Each machine's public/private key pair, together with the certificate signed by the CA, is known as a machine credential, which the machine uses to authenticate itself to other machines in the fleet. Within the production network, machines check that other machines' public keys are certified by Google's CA before exchanging traffic.

Hardware roots of trust and cryptographic sealing

As computing devices grow more sophisticated, each device's attack surface also grows. To account for this, devices increasingly feature hardware roots of trust (RoTs) which are small, trusted execution environments that safeguard sensitive data for the machine. RoTs also appear in mobile devices like laptops or cell phones, and in more conventional devices like desktop PCs.
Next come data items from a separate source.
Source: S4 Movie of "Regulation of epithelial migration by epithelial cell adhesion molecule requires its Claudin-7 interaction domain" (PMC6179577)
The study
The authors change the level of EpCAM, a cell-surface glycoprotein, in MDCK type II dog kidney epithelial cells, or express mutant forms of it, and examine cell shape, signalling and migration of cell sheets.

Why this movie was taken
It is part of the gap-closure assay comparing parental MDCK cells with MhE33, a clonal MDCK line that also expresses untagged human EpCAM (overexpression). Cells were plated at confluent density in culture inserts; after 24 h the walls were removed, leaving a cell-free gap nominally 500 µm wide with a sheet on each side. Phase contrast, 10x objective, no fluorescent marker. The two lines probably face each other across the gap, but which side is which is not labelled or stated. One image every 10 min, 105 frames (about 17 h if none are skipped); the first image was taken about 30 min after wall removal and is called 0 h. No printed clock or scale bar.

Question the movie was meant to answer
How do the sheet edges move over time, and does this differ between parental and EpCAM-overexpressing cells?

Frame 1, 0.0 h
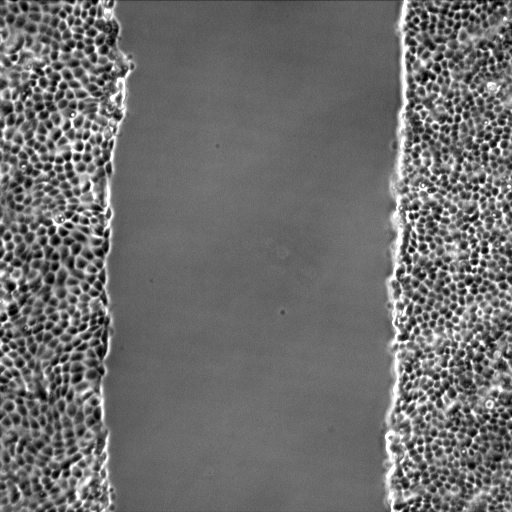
Two confluent MDCK kidney epithelial sheets face a cell-free strip, about 30 minutes after the walls that confined them were removed. In such sheets, E-cadherin junctions couple neighbouring cells and their actomyosin, and tight junctions seal the layer. Losing the barrier gives the border cells free space. In MDCK and other epithelia, they then spread Rac- and Arp2/3-driven lamellipodia onto the substrate, some becoming leaders, while rows behind crawl and are pulled along through their junctions. EpCAM sits at cell-cell contacts and, in other work, has been linked to myosin contractility and claudin stability, so extra EpCAM could alter how edge cells protrude or how the sheet moves as a unit. The experiment compares the two advances.

Migration has barely begun: both margins still run nearly straight, as the insert moulded them, and no leader fingers project. The bright phase halo suggests edges that are still thick, though short, thin bulges along the denser sheet's margin are probably early lamellipodia. The sheets already differ: one has small, rounded, tightly packed cells, the other larger, often elongated cells. This may reflect line, seeding density or prior spreading; it does not identify the EpCAM-overexpressing side, and density alone could affect migration.

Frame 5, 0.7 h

Google's data center machines feature custom, Google-designed hardware roots of trust integrated into each machine's deepest layers, known as Titan. We use Titan, along with a mechanism called cryptographic sealing, to ensure that each machine is running the configuration and software versions we expect.

Cryptographic sealing is similar to sealing with a Trusted Platform Module (TPM), a specification that was published by the Trusted Computing Group, but cryptographic sealing has some additional advantages. Titan brings a better ability to measure and attest to low-level firmware.

Cryptographic sealing comprises the following two controls:

Encryption of sensitive data
A policy that must be satisfied before the data can be decrypted

Sealed credentials

Google's credential infrastructure uses cryptographic sealing to encrypt machine credentials at rest with a key that is controlled by the machine's hardware root of trust. The encrypted credential private key, and the corresponding certificate, is known as a sealed credential. In addition to machine credentials, Google uses this sealing mechanism to protect other pieces of sensitive data as well.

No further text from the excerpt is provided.